Leon und die Aubergine

„Hat mir keiner gesagt, dass das ne Aubergine ist! Woher soll ich das wissen?“, fragt Leon, dessen Mutter gerade neu in unser Haus gezogen ist und im Hof mit einer Grillparty ihren Einstand feiert. Leon ist fünfzehn, geht in die achte Klasse und hat- Logo- schon ne Freundin. In seinem Zimmer hängen, wie bei jedem zweiten Teeni, Poster von Stars, der er gut findet, obwohl Leon sagt, dass sie nicht aus diesem Grund dort hängen, sondern weil „die Bräute einfach geil“ aussehen. Über dem Bett ein Bild von Britney Spears in knappen Höschen, über seinem Schreibtisch ein kleines, fast intimes von Dita von Teese, sodass man auf den ersten Blick meinen würde, es könnte seine Freundin sein.

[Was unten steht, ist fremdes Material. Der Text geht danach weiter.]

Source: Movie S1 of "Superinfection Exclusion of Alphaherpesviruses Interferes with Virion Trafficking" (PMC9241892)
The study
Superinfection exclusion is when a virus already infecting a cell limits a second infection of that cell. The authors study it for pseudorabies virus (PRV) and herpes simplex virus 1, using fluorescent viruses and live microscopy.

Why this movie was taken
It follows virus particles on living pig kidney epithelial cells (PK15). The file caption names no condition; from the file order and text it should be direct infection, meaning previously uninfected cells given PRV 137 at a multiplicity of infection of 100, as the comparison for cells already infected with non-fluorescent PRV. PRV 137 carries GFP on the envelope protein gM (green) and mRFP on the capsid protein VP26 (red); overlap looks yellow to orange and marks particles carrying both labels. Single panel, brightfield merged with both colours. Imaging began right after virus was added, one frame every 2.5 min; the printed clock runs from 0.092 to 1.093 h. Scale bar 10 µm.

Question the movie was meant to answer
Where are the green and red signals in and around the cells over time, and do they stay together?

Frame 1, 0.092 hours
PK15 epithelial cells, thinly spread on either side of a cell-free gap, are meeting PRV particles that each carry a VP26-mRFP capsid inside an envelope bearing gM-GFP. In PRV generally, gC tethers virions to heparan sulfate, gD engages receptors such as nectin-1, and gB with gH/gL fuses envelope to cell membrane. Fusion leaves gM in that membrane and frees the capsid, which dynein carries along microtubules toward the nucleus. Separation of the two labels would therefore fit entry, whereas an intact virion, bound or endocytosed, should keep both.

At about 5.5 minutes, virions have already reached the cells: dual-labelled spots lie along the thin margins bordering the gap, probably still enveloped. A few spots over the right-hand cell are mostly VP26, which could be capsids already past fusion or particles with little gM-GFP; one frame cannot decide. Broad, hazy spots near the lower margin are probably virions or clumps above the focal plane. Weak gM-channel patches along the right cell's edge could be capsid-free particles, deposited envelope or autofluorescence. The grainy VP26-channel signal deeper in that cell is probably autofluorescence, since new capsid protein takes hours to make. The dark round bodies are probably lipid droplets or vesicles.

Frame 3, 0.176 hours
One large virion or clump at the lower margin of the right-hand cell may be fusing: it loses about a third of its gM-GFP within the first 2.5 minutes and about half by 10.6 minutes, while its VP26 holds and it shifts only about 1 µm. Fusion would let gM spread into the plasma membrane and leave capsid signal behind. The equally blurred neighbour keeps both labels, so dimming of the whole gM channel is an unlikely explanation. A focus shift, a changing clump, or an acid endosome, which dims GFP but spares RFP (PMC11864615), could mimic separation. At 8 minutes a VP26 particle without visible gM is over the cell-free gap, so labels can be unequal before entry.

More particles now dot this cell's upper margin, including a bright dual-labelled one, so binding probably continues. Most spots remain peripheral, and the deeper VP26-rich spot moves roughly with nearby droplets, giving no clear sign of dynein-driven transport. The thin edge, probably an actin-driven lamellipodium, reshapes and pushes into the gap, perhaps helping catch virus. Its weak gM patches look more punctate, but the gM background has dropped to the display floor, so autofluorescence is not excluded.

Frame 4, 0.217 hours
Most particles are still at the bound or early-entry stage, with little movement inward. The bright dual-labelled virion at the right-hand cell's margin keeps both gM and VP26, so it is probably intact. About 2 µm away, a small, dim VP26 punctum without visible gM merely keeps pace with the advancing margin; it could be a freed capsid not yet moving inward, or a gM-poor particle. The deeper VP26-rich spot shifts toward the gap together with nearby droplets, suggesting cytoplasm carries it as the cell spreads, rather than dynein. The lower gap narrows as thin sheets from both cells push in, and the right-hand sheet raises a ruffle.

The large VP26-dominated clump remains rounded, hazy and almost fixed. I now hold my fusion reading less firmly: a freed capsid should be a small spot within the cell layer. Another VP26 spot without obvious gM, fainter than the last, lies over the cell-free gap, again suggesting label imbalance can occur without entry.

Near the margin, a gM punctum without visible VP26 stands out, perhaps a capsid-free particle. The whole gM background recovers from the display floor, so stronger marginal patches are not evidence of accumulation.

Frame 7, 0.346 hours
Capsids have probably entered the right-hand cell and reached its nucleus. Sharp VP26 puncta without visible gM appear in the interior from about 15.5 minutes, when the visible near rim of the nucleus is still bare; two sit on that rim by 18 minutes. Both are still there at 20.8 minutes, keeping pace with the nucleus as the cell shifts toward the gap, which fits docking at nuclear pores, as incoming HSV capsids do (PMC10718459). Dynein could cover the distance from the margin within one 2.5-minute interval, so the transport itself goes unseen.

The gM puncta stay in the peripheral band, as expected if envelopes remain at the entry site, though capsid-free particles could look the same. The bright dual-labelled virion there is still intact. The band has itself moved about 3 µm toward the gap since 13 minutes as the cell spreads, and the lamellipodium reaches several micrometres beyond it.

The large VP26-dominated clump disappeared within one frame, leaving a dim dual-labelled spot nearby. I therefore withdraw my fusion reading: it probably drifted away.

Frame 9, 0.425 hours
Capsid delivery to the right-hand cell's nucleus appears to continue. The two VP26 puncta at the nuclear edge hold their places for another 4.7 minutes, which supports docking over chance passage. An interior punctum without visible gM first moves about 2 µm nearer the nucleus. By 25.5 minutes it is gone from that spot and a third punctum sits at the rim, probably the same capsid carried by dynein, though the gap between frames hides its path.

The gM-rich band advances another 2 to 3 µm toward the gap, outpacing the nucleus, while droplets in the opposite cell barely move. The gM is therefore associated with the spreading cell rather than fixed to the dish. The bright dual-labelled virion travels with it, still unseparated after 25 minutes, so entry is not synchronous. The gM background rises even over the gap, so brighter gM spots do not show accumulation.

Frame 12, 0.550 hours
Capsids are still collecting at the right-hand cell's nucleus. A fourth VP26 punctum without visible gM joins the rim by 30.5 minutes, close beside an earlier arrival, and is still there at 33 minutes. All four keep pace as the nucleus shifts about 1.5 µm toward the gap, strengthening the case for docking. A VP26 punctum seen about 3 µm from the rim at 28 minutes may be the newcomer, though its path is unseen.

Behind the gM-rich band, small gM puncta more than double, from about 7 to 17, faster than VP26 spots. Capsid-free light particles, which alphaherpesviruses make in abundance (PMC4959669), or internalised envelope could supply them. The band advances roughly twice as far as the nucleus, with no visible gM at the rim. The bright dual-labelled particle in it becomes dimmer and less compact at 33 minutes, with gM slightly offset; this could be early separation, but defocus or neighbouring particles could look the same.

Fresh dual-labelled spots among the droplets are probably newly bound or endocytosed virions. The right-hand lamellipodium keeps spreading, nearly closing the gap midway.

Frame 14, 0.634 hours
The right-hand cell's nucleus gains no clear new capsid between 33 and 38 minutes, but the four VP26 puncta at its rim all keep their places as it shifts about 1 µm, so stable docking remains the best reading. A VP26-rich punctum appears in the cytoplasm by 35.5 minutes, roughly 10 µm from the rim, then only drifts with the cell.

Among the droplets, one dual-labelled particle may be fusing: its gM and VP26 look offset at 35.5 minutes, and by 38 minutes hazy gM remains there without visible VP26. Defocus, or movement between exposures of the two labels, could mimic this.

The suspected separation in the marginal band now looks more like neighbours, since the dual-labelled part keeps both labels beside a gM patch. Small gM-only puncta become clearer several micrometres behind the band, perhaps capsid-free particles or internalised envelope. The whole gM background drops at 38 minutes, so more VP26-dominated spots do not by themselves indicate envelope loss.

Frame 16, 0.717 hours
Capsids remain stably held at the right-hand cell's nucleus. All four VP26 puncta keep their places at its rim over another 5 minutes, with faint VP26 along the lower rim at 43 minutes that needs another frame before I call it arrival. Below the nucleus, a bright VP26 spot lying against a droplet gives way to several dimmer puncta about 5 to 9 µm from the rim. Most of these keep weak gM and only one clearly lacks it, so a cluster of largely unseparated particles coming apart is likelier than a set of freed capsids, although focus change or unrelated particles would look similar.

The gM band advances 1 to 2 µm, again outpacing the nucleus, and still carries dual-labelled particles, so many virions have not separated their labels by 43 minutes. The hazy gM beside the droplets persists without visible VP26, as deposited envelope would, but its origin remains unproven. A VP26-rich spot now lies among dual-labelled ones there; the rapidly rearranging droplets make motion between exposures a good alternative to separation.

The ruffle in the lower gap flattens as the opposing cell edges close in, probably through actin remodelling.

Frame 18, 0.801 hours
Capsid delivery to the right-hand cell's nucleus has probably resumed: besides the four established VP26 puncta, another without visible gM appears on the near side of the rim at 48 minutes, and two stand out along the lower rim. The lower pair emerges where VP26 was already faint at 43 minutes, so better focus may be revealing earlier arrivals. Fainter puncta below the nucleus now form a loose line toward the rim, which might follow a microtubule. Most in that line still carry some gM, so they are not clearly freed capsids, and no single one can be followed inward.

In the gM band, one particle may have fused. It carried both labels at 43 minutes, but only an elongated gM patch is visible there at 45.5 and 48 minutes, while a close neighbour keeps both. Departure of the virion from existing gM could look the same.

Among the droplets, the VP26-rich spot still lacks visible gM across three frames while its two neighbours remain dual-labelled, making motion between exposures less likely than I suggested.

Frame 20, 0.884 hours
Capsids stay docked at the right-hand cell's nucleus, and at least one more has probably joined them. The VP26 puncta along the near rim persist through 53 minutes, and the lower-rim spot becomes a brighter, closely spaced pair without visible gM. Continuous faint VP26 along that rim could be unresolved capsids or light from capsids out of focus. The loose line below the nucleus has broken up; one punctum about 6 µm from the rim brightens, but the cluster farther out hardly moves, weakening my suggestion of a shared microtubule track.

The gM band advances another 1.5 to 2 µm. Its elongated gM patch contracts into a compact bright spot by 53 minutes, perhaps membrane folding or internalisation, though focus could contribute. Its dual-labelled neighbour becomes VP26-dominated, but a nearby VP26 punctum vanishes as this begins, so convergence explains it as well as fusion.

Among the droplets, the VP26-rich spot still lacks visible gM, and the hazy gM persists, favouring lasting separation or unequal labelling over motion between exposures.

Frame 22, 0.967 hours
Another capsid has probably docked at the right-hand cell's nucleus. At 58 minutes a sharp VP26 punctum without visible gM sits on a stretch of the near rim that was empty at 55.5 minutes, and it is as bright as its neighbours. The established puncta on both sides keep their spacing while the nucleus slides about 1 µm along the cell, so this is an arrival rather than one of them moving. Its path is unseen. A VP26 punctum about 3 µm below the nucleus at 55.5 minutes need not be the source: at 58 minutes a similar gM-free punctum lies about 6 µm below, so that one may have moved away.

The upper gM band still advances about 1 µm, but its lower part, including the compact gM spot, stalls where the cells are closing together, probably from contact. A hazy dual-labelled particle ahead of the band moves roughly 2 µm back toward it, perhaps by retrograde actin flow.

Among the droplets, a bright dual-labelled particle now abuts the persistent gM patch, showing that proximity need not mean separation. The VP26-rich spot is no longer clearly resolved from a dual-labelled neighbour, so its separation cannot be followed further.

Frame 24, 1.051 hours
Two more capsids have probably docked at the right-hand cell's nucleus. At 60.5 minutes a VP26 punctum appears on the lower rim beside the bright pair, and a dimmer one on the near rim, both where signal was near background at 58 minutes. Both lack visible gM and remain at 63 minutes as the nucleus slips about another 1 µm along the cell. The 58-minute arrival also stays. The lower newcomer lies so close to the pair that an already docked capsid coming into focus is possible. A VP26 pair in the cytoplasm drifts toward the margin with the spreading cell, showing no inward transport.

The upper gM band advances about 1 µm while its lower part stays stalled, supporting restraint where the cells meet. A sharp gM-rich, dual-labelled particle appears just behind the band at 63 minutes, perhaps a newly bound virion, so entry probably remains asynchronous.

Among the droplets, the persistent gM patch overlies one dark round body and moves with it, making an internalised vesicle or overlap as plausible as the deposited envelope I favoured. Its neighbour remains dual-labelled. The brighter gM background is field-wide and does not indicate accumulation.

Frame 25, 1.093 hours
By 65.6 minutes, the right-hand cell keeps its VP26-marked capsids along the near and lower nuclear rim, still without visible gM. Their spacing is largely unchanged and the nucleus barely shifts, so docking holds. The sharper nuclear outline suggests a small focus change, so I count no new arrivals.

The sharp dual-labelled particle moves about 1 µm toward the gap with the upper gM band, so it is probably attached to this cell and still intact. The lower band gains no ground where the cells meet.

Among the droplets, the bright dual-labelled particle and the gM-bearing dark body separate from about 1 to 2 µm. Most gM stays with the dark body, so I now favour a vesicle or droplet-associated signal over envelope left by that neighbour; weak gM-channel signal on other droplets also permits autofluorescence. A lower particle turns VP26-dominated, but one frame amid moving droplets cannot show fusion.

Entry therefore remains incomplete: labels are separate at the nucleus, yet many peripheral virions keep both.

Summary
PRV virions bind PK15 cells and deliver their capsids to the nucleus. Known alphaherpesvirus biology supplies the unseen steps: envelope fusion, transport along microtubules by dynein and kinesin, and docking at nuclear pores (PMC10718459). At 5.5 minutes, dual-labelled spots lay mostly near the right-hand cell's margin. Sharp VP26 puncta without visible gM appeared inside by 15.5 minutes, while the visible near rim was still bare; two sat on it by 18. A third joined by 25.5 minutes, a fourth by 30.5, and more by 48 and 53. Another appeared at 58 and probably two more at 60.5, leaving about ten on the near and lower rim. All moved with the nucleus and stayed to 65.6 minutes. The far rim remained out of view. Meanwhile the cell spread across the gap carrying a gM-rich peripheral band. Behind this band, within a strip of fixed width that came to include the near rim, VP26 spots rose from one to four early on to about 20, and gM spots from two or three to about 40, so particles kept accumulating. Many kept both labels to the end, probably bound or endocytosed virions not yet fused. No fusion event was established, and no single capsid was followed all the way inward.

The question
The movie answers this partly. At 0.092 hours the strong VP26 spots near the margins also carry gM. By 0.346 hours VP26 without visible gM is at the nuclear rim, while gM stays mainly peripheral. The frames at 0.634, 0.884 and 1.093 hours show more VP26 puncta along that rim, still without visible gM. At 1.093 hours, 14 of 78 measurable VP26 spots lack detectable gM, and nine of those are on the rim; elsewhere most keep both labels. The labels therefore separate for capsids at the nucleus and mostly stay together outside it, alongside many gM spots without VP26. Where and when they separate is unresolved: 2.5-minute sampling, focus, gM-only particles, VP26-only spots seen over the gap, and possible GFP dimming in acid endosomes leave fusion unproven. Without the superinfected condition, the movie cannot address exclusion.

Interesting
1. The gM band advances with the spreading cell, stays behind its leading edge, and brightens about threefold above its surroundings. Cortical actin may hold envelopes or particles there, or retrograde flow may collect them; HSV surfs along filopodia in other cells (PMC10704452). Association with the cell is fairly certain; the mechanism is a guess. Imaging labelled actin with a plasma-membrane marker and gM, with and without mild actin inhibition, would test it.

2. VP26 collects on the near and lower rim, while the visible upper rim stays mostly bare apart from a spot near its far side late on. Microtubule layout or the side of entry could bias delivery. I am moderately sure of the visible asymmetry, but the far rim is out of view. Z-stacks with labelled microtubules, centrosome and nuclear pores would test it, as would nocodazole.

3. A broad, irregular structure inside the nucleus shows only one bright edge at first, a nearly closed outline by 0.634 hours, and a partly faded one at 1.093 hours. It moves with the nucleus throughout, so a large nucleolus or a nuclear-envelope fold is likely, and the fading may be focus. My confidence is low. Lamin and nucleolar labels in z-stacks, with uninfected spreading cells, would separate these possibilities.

Zurück zur Grillparty. Leon kennt keine Auberginen. Was ja erstmal nicht weiter tragisch ist, denn damals bei uns in der Zone wussten viele auch nicht, was eine Aubergine ist, geschweige denn, wie eine aussieht. Wir Ossis haben uns auch am Kopf gekratzt, als wir das erste Mal Litschis essen sollten. Auf dem Beistelltisch, neben dem Grill, liegen diverse Gemüsesorten, ich beginne, Leon ein bisschen abzufragen. „Mais, das ist Mais, Mann, weiß doch jeder!“, sagt er. Und das, was ist das? „Gurke, Mann, das ist Gurke!“ Nee, Leon, das ist nicht Gurke! „Das ist auf jeden Fall Gurke, Alter, was soll das sonst sein? Ich kenn’ doch Gurke!“ Zucchini, sage ich, aber Leon meint, dass er so ein komisches Wort noch nie gehört hat. In den Achtzigern gab es im Spreewald und bei uns im Kindergarten, manchmal Kürbiskompott, das kein Kind mochte. Leon kennt Kürbisse nur von Michael Meyers. Als ich ihn nach den Broccolis im Salat fragen will, hat er „die Schnauze voll“ und holt sich „erstmal’n Bier“. Oh! Aber Erdbeeren und Blaubeeren und „son Zeug“ kennt er, hat er gesagt.  Dafür eine Handvoll Rot.